___ The data ___

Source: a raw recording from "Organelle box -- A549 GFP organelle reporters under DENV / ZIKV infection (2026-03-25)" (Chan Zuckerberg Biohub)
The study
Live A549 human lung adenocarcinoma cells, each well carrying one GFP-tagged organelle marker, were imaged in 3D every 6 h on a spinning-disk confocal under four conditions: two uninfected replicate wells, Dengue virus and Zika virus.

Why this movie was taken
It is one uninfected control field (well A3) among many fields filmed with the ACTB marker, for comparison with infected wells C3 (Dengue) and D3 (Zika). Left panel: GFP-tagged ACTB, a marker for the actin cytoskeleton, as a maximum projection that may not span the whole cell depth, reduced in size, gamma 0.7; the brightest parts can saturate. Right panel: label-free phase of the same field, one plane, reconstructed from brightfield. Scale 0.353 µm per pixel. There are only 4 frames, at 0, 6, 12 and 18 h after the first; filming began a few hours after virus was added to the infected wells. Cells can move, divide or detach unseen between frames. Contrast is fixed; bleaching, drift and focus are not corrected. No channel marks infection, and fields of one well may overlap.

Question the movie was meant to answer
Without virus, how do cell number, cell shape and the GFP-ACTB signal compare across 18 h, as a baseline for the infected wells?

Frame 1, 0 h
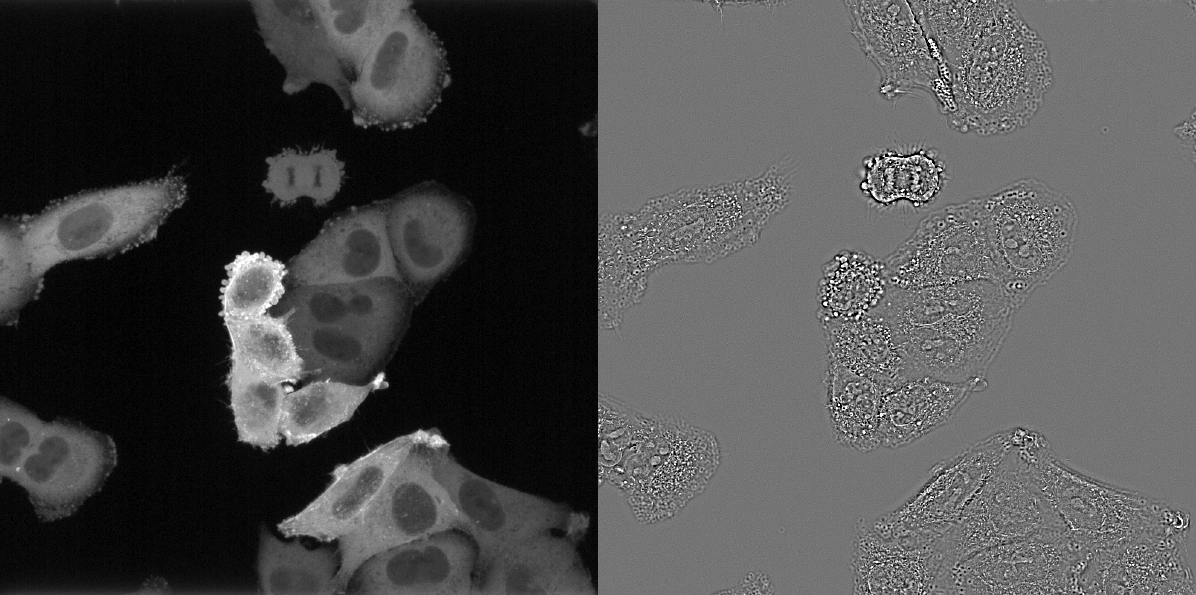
These A549 cells, a lung carcinoma line that keeps some epithelial habits, adhere in small islands and are powered by actin that cycles between soluble monomers and filaments. Filaments under the membrane resist tension, push out protrusions and, with myosin II, contract during division. GFP-ACTB reports both pools, so its brightness reflects expression and cell thickness as well as filament assembly. With no virus here, the field sets the baseline of growth, shape and actin signal for the infected wells.

The culture is sparse and proliferating. One isolated cell is in late anaphase: two parallel chromosome plates exclude the marker, and its waist is beginning to narrow, presumably through a contractile ring, although no brighter band of actin stands out there. Interphase cells are spread, with diffuse cytoplasmic GFP-ACTB, darker nuclei and brighter spots or ruffles at free edges. Stress fibres are sparse.

Expression differs severalfold between neighbours. Four strongly labelled cells adjoin much dimmer ones and may be a clone. The uppermost is rounded and covered in blebs, yet its nucleus looks intact; it could be respreading after division, detaching or stressed, so blebbing alone cannot signal infection. A dim neighbour seems to hold several nuclei or nuclear lobes, a sign of probable earlier division errors.

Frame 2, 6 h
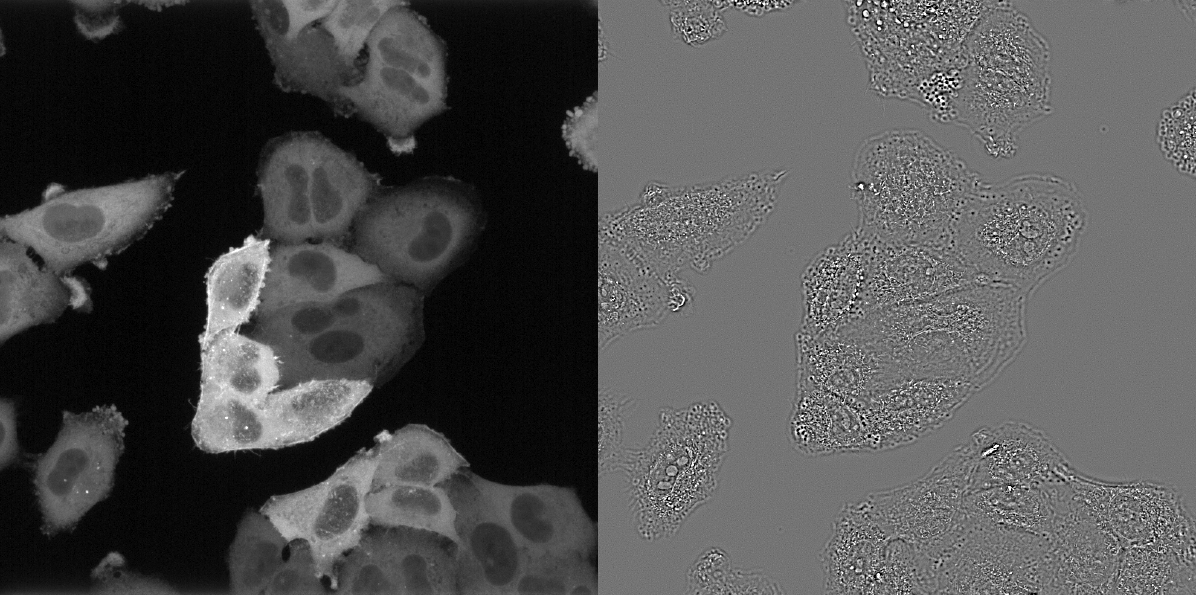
The population keeps growing and spreading, as a healthy control should. Where the anaphase cell stood, two nuclei now lie side by side in flat cytoplasm that has joined the central island. These are almost certainly its daughter nuclei, but the seam between them is too faint to tell a new cell border from failed cytokinesis. Similar nuclear pairs in the upper and lower islands suggest divisions unseen between frames.

The blebbing, strongly labelled cell has survived: it is elongated and attached, with few blebs and filament-rich edges. That favours temporary rounding, perhaps after division, over death. Its bright companions have closed most of their gaps and share a smoother outer margin, where actin bundles probably carry tension. At the lower left, a cell with a lobed nucleus has moved away from its neighbour, and cells elsewhere bear bright, crescent-shaped ruffles, probably branched actin made during protrusion.

Neighbours keep their brightness differences, so expression appears stable over 6 h.

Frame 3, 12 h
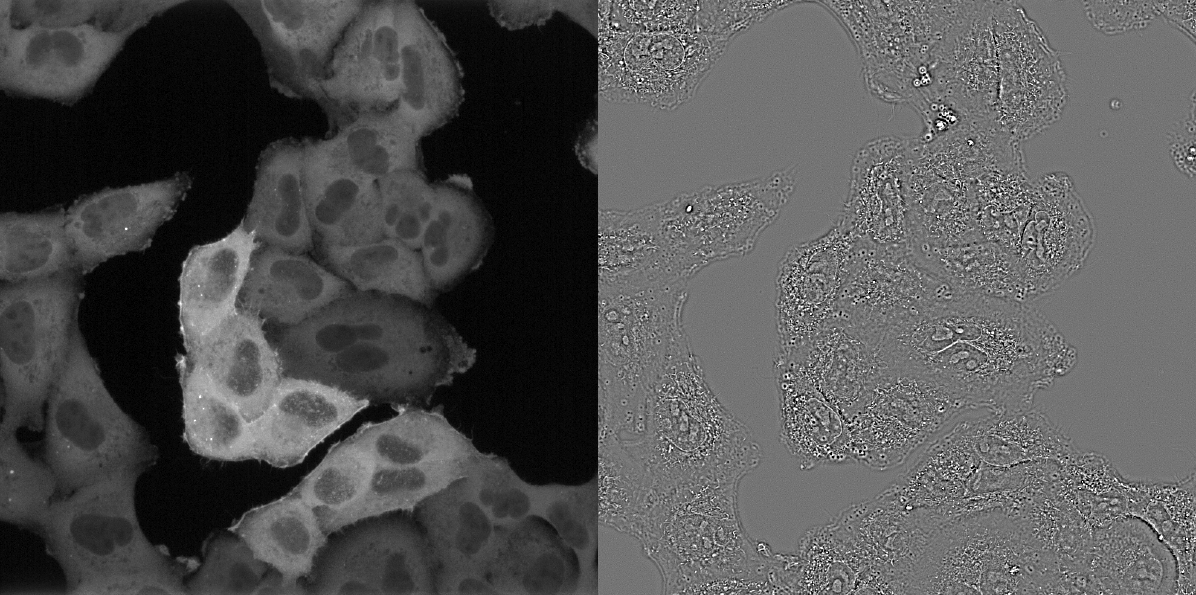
The control population keeps adding cells and closing gaps. The fate of the two daughter nuclei from the earlier anaphase is less certain than their position suggests. A border now runs beside one elongated nucleus at the top of the central island, as completed cytokinesis would leave; but the cell across it holds two nuclei with no visible border between them, so failed cytokinesis or an incoming binucleate cell remains possible. Beside them, where one cell had a lobed nucleus, a phase-dense cleft separates a cell with a cluster of small nuclei from one with a lobed nucleus, so that cell has probably divided abnormally. In the dim cell below, two nuclei now almost touch. GFP-ACTB is continuous around them, and a phase line between them stops short of the cell margins, so it is probably binucleate.

In the lower island, one strongly labelled cell has apparently become two of similar brightness, as expected if daughters inherit the parent's expression level. The four bright cells have spread over roughly 30% more area and lost most blebs. Their edges dim more than their interiors, suggesting a calmer cortex. Most neighbours also dim, so part of the fall is probably focus or thickness. Cells have filled the side opposite the central island, partly from outside the field, and a bridging cell links the upper and central islands.

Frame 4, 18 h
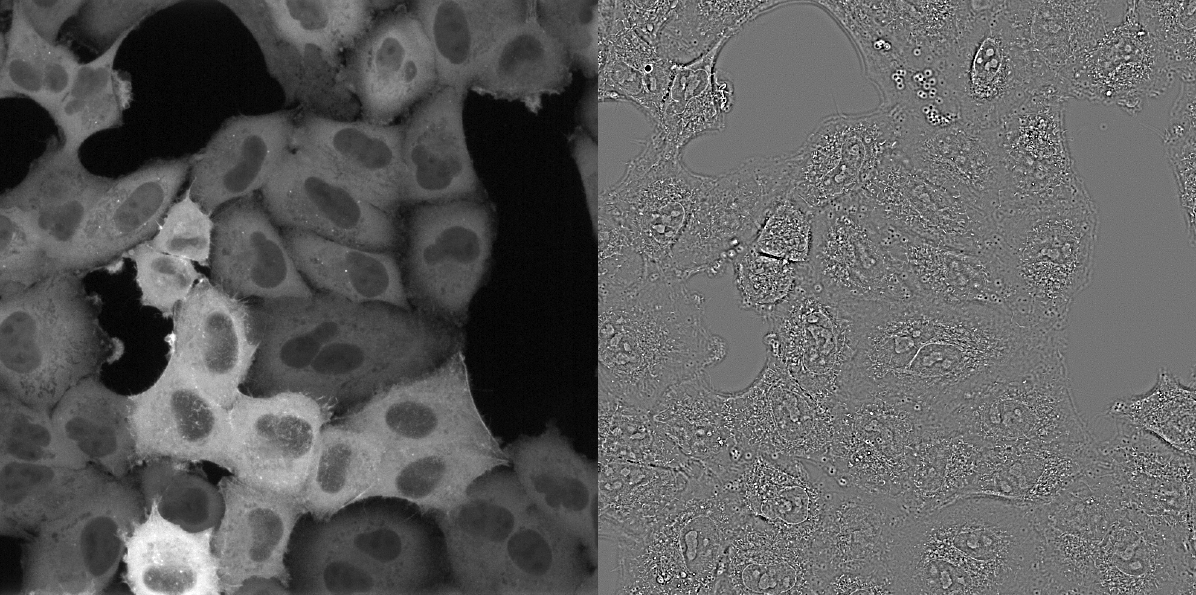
The control population is still dividing and is joining into a nearly continuous sheet. The uppermost cell of the strongly labelled group has probably just divided: two small cells of matching brightness now occupy its place, with flattened nuclei facing each other across a sharp cleft, as in late telophase or early G1. They have yet to respread.

The group has also met the lower island, closing a gap that was about 5 µm wide or less. This was advance from both sides rather than a shift of the whole group: the nearest bright cell carried its nucleus about 10 µm toward the island, cells of the island moved up to meet it, and the other bright cells moved mainly sideways. Fine GFP-ACTB spikes project over the dim neighbour, suggesting active protrusion even at cell contacts, while a smooth, concave free edge on the lower island, lined by a thin actin band, probably carries tension. The dim cell's two nuclei stay pressed together in continuous cytoplasm, strengthening the binucleate reading.

The earlier cluster of small nuclei cannot be matched confidently; two central cells have lobed nuclei, and one lies where the cluster cell would be if the cells kept their order. Cell signal has returned close to its earlier level, so bleaching does not explain the dip at 12 h. A very bright cell entering the field supplies about 6% of its signal, so mean intensity can rise without induction; wider cell cover adds more. Over 18 h, the uninfected baseline is growth, spreading and persistent uneven expression, with some abnormal nuclei.

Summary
Cell division, spreading and migration, which all rely on actin remodelling, carried this uninfected A549 population from scattered islands to a nearly continuous sheet. At 0 h, one cell was in late anaphase and many free edges bore blebs or spikes, most densely on a strongly labelled group of four. By 6 h, paired nuclei stood near the anaphase site and in two other islands, and the group's rounded, blebbing cell had spread. By 12 h, more divisions were probable in the lower and central islands, but whether the anaphase cell completed cytokinesis stayed unclear. Bright edges had smoothed and dimmed more than cell interiors, which suggests a quieter cortex. Most cells also dimmed at 12 h and largely recovered by 18 h, so bleaching is unlikely; focus or thickness could contribute. By 18 h, the group's uppermost cell had probably divided, the group and the lower island had met by advancing from both sides, and concave free edges suggested tension. Neighbours kept large GFP-ACTB differences throughout, so expression probably differs stably between lineages. Only the first mitosis was caught in progress; later divisions are inferred across 6 h gaps.

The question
The movie answers this partly. Cells in view rose from roughly 20 at 0 h to about twice that at 18 h, and the area they cover from about 35% to 79%, through division, spreading and entry from outside; the shares are unknown. Shape changed from isolated, blebby or tapered cells (0 h) to flatter cells packed edge to edge (12 and 18 h), with transient rounding around division. GFP-ACTB stayed mostly diffuse, with few stress fibres. Typical signal within cells was nearly the same at 0 and 18 h, although the field mean about doubled, mainly through wider cell cover; one arriving bright cell supplied about 6% of the 18 h total. Bright cells lost edge signal by 12 h. No wave of death is visible, although detachment could be missed. One field cannot give the variation between fields or wells, or show any viral effect.

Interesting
1. The dim central cell keeps multiple nuclei or lobes from 0 to 18 h. Phase shows a line between the two main nuclei at every time, even at 0 h when cytoplasm separated them, so it is not simply their contact. It never reaches the cell margins, and GFP-ACTB is continuous around it. A partial border, a membrane fold or overlapping cells are possible; failed cytokinesis with binucleation is fairly likely. Test with membrane and DNA dyes and faster imaging.

2. Edge blebs and spikes decline from 0 to 12 h in several cells, and fine edge texture fell over the same interval in three other uninfected fields from two wells, rising again in one by 18 h. The cells may be recovering from plating or handling, or settling as contacts form. The decline is fairly clear; the cause is uncertain. Vary time after plating and density, and image phospho-myosin light chain. Infected wells need time-matched controls.

3. Strongly labelled cells show speckles over their nuclei, clearest at 18 h. These could be nuclear actin or, at least as likely, cortical actin above the nucleus in the projection. Confidence is low. Check single z-planes with a nuclear-envelope marker, and compare with a nuclear actin probe.

___

**About this exercise:** Would you retype the lines above from the one with "The movie answers" down to the one with "Interesting", word for word, both ends included and no other lines?

**Task response:**
The movie answers this partly. Cells in view rose from roughly 20 at 0 h to about twice that at 18 h, and the area they cover from about 35% to 79%, through division, spreading and entry from outside; the shares are unknown. Shape changed from isolated, blebby or tapered cells (0 h) to flatter cells packed edge to edge (12 and 18 h), with transient rounding around division. GFP-ACTB stayed mostly diffuse, with few stress fibres. Typical signal within cells was nearly the same at 0 and 18 h, although the field mean about doubled, mainly through wider cell cover; one arriving bright cell supplied about 6% of the 18 h total. Bright cells lost edge signal by 12 h. No wave of death is visible, although detachment could be missed. One field cannot give the variation between fields or wells, or show any viral effect.

Interesting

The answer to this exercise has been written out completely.